* _Work instructions_:
Go through the entries below and print, exactly, the lines starting at the one with "Tried and rejected" and ending at the one with "To follow PTB", keeping both ends and no others.
━━━━
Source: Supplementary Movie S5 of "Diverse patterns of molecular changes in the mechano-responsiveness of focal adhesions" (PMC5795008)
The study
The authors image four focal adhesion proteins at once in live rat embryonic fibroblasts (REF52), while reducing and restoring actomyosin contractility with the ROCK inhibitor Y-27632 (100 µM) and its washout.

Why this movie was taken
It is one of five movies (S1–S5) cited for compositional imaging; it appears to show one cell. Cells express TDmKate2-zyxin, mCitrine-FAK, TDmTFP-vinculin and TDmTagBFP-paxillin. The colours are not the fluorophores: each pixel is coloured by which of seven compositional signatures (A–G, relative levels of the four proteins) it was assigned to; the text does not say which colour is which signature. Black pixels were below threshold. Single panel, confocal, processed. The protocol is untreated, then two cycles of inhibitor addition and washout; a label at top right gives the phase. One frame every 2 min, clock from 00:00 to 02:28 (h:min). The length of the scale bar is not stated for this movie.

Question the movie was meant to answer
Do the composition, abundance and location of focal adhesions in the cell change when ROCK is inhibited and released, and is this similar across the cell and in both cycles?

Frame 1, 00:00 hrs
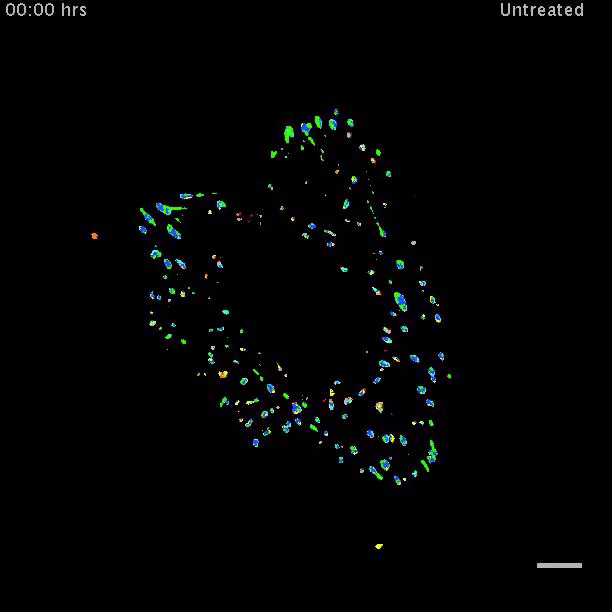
This REF52 fibroblast grips its substrate through focal adhesions, where integrins bind the matrix outside and, inside, a plaque containing paxillin, FAK, vinculin and zyxin couples them to actin. Myosin II pulls on the attached stress fibres. From other work, this tension enlarges adhesions, opens vinculin-binding sites in talin, and helps retain vinculin and zyxin, while paxillin and FAK can enter small, young adhesions under little load. ROCK sustains the tension by promoting myosin light-chain phosphorylation, directly and by inhibiting myosin phosphatase. Y-27632 will therefore test which assemblies need contractility, and washout whether they rebuild in the same places with the same composition.

Untreated, the cell holds well over a hundred separate adhesions in a broad peripheral band around a nearly adhesion-free centre, probably beneath the nucleus and cell body. The largest, often elongated plaques sit at the outer edge and corners, as expected where stress fibres anchor. Many are internally organised, with one signature filling the core and others the rim or one end; several small, inner adhesions have different mixtures. Thin tails run inward from a few plaques, perhaps zyxin along attached stress fibres, although the signatures cannot be matched to proteins here. Composition thus already varies within and between adhesions, consistent with a contractile cell; tension itself is not measured.

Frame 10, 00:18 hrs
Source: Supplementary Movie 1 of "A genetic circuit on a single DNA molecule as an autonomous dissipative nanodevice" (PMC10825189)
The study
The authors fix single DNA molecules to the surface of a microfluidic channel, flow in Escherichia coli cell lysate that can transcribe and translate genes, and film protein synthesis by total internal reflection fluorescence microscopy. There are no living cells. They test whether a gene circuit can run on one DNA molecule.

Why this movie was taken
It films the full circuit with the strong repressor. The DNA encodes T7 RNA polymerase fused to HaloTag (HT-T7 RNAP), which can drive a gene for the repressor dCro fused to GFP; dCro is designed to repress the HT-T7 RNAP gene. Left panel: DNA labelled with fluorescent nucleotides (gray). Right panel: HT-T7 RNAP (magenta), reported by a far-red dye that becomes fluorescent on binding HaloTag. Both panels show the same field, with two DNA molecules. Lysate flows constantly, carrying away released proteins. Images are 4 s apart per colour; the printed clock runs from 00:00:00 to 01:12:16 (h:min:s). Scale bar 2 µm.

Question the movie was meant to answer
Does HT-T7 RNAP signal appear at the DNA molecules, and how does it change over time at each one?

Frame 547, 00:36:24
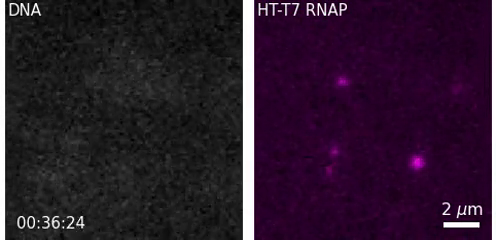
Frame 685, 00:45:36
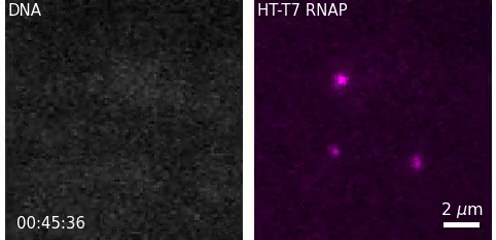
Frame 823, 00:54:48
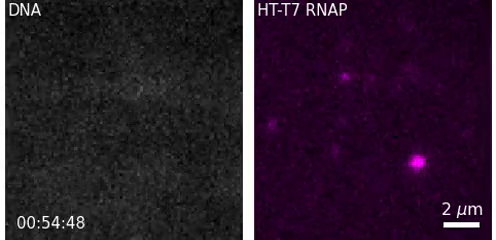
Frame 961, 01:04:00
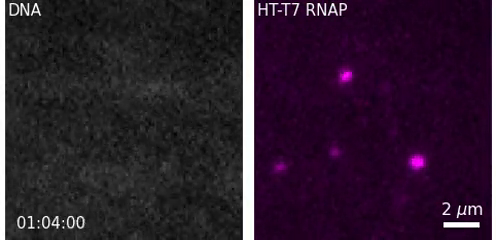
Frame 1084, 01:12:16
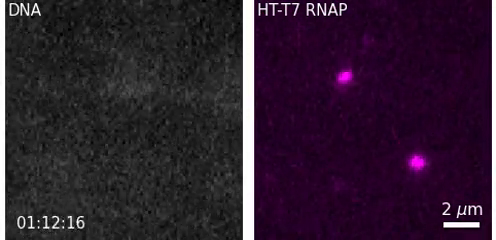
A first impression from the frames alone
HT-T7 RNAP returns off-centre, then spans two positions; bridging begins earlier than the notes say. Seen: signal returns about 0.35 µm from its earlier position (frames 823, 867, 898), while the partner and the off-DNA spot stay in place. At frame 929 (1:01:52) it is already a diagonal streak reaching back to the original position, about 1.5 min before the 1:03:20 given in the notes. It is compact again near the shifted end by frame 960, then elongated and very bright at 1022 and 1053. Inference: alternating compact and stretched shapes fit one extended object, such as DNA with a second anchor or a loaded mRNA reaching from the gene, better than a protein stuck at random nearby. Two separately fluctuating spots remain possible. The choice decides whether the gene was silent for about 4 min or much longer.

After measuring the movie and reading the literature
Protein spot restarts beside its old position
At one DNA molecule, newly made protein reappears after a quiet spell about a third of a micrometre from where it had been and later fills both positions; one of five molecules in the weak-repressor movie makes a similar jump, so strong repression is not needed for it, but what holds the protein at the second place was not tested.

What cannot be shown comes first. There is no mRNA label, no lasting DNA label and no DNA-free control, so what holds the protein at its second place is inferred.

What is seen is solid. At the upper-left DNA molecule HT-T7 RNAP does not restart where it stopped. Its spot lies at (341.0, 79.7) px up to frame 735 and about (346.3, 76.7) from 839 to 925, 0.35 µm away, while the partner and an off-DNA spot stay put. During that time the original position is dark (amplitude 7.7, then 0.0, against 124.9 before). The streak at 929 is real, present at 929 and 931 and absent at 925 and 933, but brief; lasting elongation starts at about 951-955, as the notes say. After 963 about a third of the light comes from the original position, against 0-3% at false positions beside the equally bright partner.

The first reader's choice of one extended object is not established. Simulations of two fixed sources give a spacing of about 7 px and nearly unrelated amplitudes; a rod or sliding spot gives smaller spacings and strong opposition. The movie gives 7.5 px and weak correlation, nearest to two sources. Against this, a third centre still improves the real fit, and the shifted spot wanders by about 0.1 µm, so two fixed points are too simple. The signal lasts 18 min, far beyond the 1.5 min bleaching time, so it is renewed. A dim second DNA remains possible.

How general is it? Clear displaced restarts occur at 2 of 7 sites, one of them with the weak repressor (0.43 µm). Of 20 successive burst pairs, 17 restarted within 0.25 µm. Two-position filling occurs at 1 of 7. In Movie 2 off-DNA spots are commoner and one outshines site 2 (155 against 151), and one other site moved 2 px the same way, so that repeat is weaker evidence.

The paper shows part of this without comment: in the Fig. 5b overlay the upper-left protein is displaced from its DNA while the lower-right pair coincides. Trace I appears to be this molecule, as intensity only, and the pipeline averages positions within a cluster. What is left is modest: total signal was low for about 4 min, with a faint glow, whereas the original position was dark for 12-14 min. Raw frames, a durable DNA label and an mRNA probe would decide the cause.

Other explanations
1. One extended object (first reader): about 20%. For: third centre or free ellipse improves the fit; wandering of the shifted position. Against: rod and sliding-spot simulations give too small a spacing and strongly negative correlation. Only one version of each was simulated, two runs each, without video compression, so other shapes (for example a loop with two loaded ends, which is nearly the leading reading) are not excluded.
2. A second, dim or unlabelled DNA molecule beside the first: about 15%. For: this DNA spot is brighter (213-274 against 125-188); streptavidin can join biotin-DNAs (general knowledge); a two-centre fit puts 13-25% of DNA light at the second centre, which is unreliable at this spacing but goes this way. Against: the DNA spot is no more elongated (1.05-1.18) than its partner (1.11-1.34 in the early frames), with a steady centroid while it bleaches.
3. Random protein sticking: about 8%. Against: in Movie 1 off-DNA spots peak at 102 against 211-214 on site, and about four lasting off-DNA spots in about 142 µm2 give about 2% chance within 0.45 µm (chance by hand). For: the brightness argument fails in Movie 2, where one off-DNA spot reached 155, above site 2's own 151, and there were about 25 multi-window off-DNA clusters (about 11% chance per site by the same sum), so the Movie 2 jump is weaker evidence.
4. Drift, saturation or compression: about 2%; partner, off-DNA spot and false-centre control argue against.

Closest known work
PMC10825189 (source; opened) is nearest: same molecule, same tethering by RNAP-mRNA-ribosome, pooled positions, offset visible but unremarked in Fig. 5b. Left as new: the time course (near DNA centroid, dark, displaced, both) at this one molecule and one jump in Movie 2.
PMC7648101 (opened, keyword passages): same group, single proteins from low-density DNA and co-expressional localization; no positions within one DNA in the passages read.
PMC8023806 (opened, keyword passages): nascent proteins and ribosomes in dense DNA brushes, some protein adsorbed; ensemble.
PMC4488752 (search result only): most translation in E. coli on free mRNA away from DNA; loosely related.

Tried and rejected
Drift (references fixed); saturation (partner equally saturated, round); compression blocks (present, cannot give R=0.93); overlap leakage (false-centre control 0.00-0.03); random sticking (unlikely in Movie 1, weaker argument in Movie 2); labelled second DNA at the shifted point (not excluded if dim). Frames 125-175 not counted as a shift because partner and site were both about 2.5 px higher. Two-source, rod and sliding-spot simulations were run as positive controls; they favour two sources but do not reproduce the gain from a third centre. Not measured: under-counting of the shifted signal by the authors' 3-pixel circle.

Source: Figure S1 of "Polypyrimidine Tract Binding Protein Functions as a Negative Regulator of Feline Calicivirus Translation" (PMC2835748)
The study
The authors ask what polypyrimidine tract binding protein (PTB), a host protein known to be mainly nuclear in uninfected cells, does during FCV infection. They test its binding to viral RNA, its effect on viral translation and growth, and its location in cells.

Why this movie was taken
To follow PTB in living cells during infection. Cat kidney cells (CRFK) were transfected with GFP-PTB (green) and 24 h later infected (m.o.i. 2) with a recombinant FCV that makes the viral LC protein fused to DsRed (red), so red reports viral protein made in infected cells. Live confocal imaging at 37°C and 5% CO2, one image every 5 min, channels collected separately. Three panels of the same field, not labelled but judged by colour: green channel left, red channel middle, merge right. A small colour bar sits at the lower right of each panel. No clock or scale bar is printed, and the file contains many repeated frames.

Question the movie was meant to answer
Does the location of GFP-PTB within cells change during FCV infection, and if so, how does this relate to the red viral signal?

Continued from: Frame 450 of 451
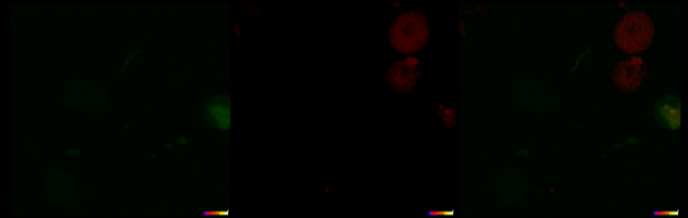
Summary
PTB normally shuttles but stays mainly nuclear because import outpaces export, while FCV translates in the cytoplasm. The file holds about 182 distinct images, so at one every 5 minutes each frame is about 2 minutes and the movie lasts about 15 hours; time since infection is not shown.

At frame 1 the main cell confined GFP-PTB to its nucleus, excluding probable nucleoli. By frame 92 (about 3 h) it had contracted and its nucleus had shrunk and deformed, without detectable LC-DsRed. LC-DsRed appeared there by about frame 112 (3.7 h), first as a ring around the nucleus. It filled in over the nucleus by 147 and was about twice as bright there as beside it by 215, while PTB stayed nuclear. Blebbing began by frame 217 (7 h) and the nucleus seemed to fragment by 225, yet the cell re-spread and its nuclear pieces gathered by 247–257, when PTB formed a dense cap beside a PTB-poor crescent and cytoplasmic PTB was clear. Between 257 and 315 the nuclear boundary blurred and PTB spread through the cytoplasm. The body dipped out of focus and back (315–342), rounded by 352 and left the plane by 357 (12 h), probably by detaching on a tether. At frame 450 rounded infected cells remained; two weak expressers without LC-DsRed kept faint nuclei.

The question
The movie answers partly. GFP-PTB does change location: it is nuclear in frames 1–215, appreciably cytoplasmic by 235–257 and strong throughout the cell by about 300. The change follows detectable LC-DsRed by roughly 4–6 hours, so visible viral protein is not sufficient for immediate relocation. It accompanies nuclear remodelling and cytopathic change.

This movie cannot separate regulated export, blocked import and leakage. The companion movie weighs against a simple breach: GFP-PTB spreads through the cytoplasm of two cells over roughly 2–3 hours while nuclear-targeted DsRed stays confined, leaking only later. That marker could be held back by its size or binding, so a partial leak is not excluded. PTB moves to the cytoplasm in Japanese encephalitis virus infection [PMC4278868] and in apoptosis [PMC3857619], so a viral or a death-linked cause could each fit. Only one cell is followed throughout; the edge cell's apparent early change is probably its nucleus leaving view. Nuclear GFP-PTB saturates the display from about frame 100, hiding small losses; thickness and focus also limit comparisons, there is no mock-infected control, and weak LC-DsRed-negative expressers are imperfect substitutes.

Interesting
First, PTB-filled nuclear pieces apparently rejoin and segregate into a cap and crescent (frames 225–257). This could be chromatin condensation within one remodelled nucleus rather than irreversible fragmentation; a companion-movie cell similarly keeps a nucleus split into dense and dilute halves. Confidence is moderate for the rearrangement, low for its cause. Three-dimensional imaging with histone and lamin markers, with or without caspase inhibitors, would test it.

Second, the infected cell blebs and then re-spreads (217–247). Early cytopathic contraction may be reversible while adhesions and cortex still work; stressed neuronal cells can recover from blebbing and nuclear condensation once the stress is removed [PMC10329692]. Confidence is high for the shape recovery, moderate for the interpretation. A live caspase reporter plus membrane-integrity dye and myosin inhibition could separate contractility from commitment to death.

Third, the main nucleus becomes lobed before LC-DsRed is detectable (87–92). Early viral effects, hidden by slow DsRed maturation, could weaken the lamina or alter tension, but ordinary motility is equally possible. Confidence in infection as the cause is low. Mock-infected GFP-PTB cells, a faster-maturing reporter and LC expressed alone would test it.

Fourth, LC-DsRed shifts from excluded to concentrated over the nucleus (112–215) before bulk PTB leaves it. The nuclear barrier may change early in the inward direction, or DsRed cut from LC may enter; LC itself is reported as cytoplasmic and peripheral in infected cells [PMC12455940]. Confidence is high for the changing pattern, low for its cause. Optical sections, antibody to LC and an unfused DsRed virus would test it.
━━━━
* _Exercise result_:
Tried and rejected
Drift (references fixed); saturation (partner equally saturated, round); compression blocks (present, cannot give R=0.93); overlap leakage (false-centre control 0.00-0.03); random sticking (unlikely in Movie 1, weaker argument in Movie 2); labelled second DNA at the shifted point (not excluded if dim). Frames 125-175 not counted as a shift because partner and site were both about 2.5 px higher. Two-source, rod and sliding-spot simulations were run as positive controls; they favour two sources but do not reproduce the gain from a third centre. Not measured: under-counting of the shifted signal by the authors' 3-pixel circle.

Source: Figure S1 of "Polypyrimidine Tract Binding Protein Functions as a Negative Regulator of Feline Calicivirus Translation" (PMC2835748)
The study
The authors ask what polypyrimidine tract binding protein (PTB), a host protein known to be mainly nuclear in uninfected cells, does during FCV infection. They test its binding to viral RNA, its effect on viral translation and growth, and its location in cells.

Why this movie was taken
To follow PTB in living cells during infection. Cat kidney cells (CRFK) were transfected with GFP-PTB (green) and 24 h later infected (m.o.i. 2) with a recombinant FCV that makes the viral LC protein fused to DsRed (red), so red reports viral protein made in infected cells. Live confocal imaging at 37°C and 5% CO2, one image every 5 min, channels collected separately. Three panels of the same field, not labelled but judged by colour: green channel left, red channel middle, merge right. A small colour bar sits at the lower right of each panel. No clock or scale bar is printed, and the file contains many repeated frames.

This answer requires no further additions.